Я до сих пор не дозналась, Лермонтова ли эта эпиграмма или нет.

Я упрекнула его, что для того случая он не потрудился выдумать ничего для меня, а заимствовался у Пушкина.

— И вы напрашиваетесь на правду? — спросил он.

— И я, потому что люблю правду.

— Подождите до завтрашнего дня.

Рано утром мне подали обыкновенную серенькую бумажку, сложенную запиской, запечатанную и с надписью: „Ей, правда“.

Когда весной разбитый лед
Рекой взволнованной идет,
Когда среди полей местами
Чернеет голая земля
И мгла ложится облаками
На полуюные поля, —
Мечтанье злое грусть лелеет
В душе неопытной моей.
Гляжу: природа молодеет,
Не молодеть лишь только ей.
Ланит спокойных пламень алый
С годами время унесет,
И тот, кто так страдал бывало,
Любви к ней в сердце не найдет.

Внизу очень мелко было написано карандашом, как будто противуядие этой едкой, по его мнению, правде:

Зови надежду — сновиденьем,
Неправду — истиной зови.
Не верь хвалам и увереньям,
Лишь верь одной моей любви!
Такой любви нельзя не верить,
Мой взор не скроет ничего,
С тобою грех мне лицемерить,
Ты слишком ангел для того.

Он непременно добивался моего сознания, что правда его была мне неприятна.
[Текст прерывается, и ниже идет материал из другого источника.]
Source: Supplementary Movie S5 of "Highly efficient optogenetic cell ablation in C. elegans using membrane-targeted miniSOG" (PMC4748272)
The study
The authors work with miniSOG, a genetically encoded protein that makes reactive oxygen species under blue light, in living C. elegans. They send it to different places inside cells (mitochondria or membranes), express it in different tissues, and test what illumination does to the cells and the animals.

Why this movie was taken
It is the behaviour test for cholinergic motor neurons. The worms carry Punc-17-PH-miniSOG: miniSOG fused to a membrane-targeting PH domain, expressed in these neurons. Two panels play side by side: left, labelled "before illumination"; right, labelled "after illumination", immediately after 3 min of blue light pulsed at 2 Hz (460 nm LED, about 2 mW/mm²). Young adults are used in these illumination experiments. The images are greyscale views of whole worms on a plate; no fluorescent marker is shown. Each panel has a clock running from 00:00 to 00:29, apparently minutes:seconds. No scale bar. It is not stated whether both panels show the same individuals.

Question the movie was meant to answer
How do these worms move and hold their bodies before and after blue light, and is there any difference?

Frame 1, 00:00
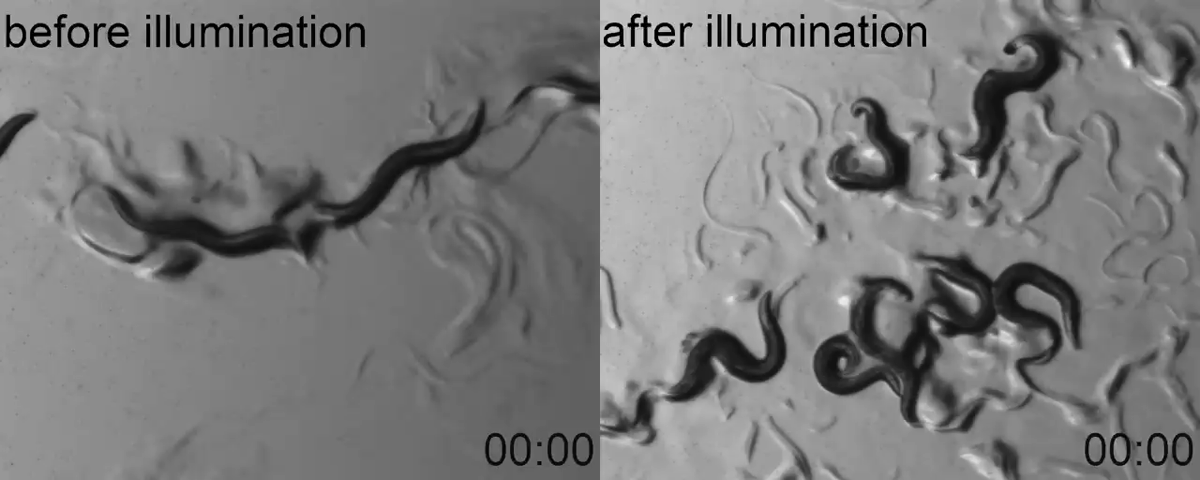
In C. elegans, cholinergic motor neurons drive crawling by releasing acetylcholine onto body-wall muscle, which contracts on the dorsal or ventral side. Those neurons also excite GABAergic motor neurons, which relax the opposite side (PMC2787625). Because a worm on agar lies on its flank, this alternation produces dorsoventral bends, and stretch feedback within the motor circuit helps pass them along the body. Here unc-17, the vesicular acetylcholine transporter gene, lends its promoter to put miniSOG in these cells, and the PH domain holds it at the membrane. Blue light should generate reactive oxygen species there, probably oxidizing nearby lipids and proteins, so the test is whether the neurons can still coordinate the muscles.

Before illumination, the worms hold extended bodies with shallow, smoothly alternating bends, as expected of a working crawling circuit. After the 3 min of light, the worms already hold abnormal postures: in the cluster one end is wound into a tight coil, an isolated worm bends round on itself with one hooked end standing clear, and others have hooked ends or deep loops. Muscle contraction therefore seems poorly balanced between the two sides, though not abolished, since limp paralysis would not readily give such curls. Whether neurons are overexcited, failing unevenly or dying cannot be judged from posture. One frame cannot show movement either, and crowding of these worms could contribute to some bends.

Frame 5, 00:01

— Отчего же, — сказала я, — это неоспоримая правда, в ней нет ничего ни неприятного, ни обидного, ни непредвиденного; и вы, и я, все мы состаримся, сморщимся, — это неминуемо, если еще доживем; да, право, я и не буду жалеть о прекрасных ланитах, но, вероятно, пожалею о вальсе, мазурке, да еще как пожалею!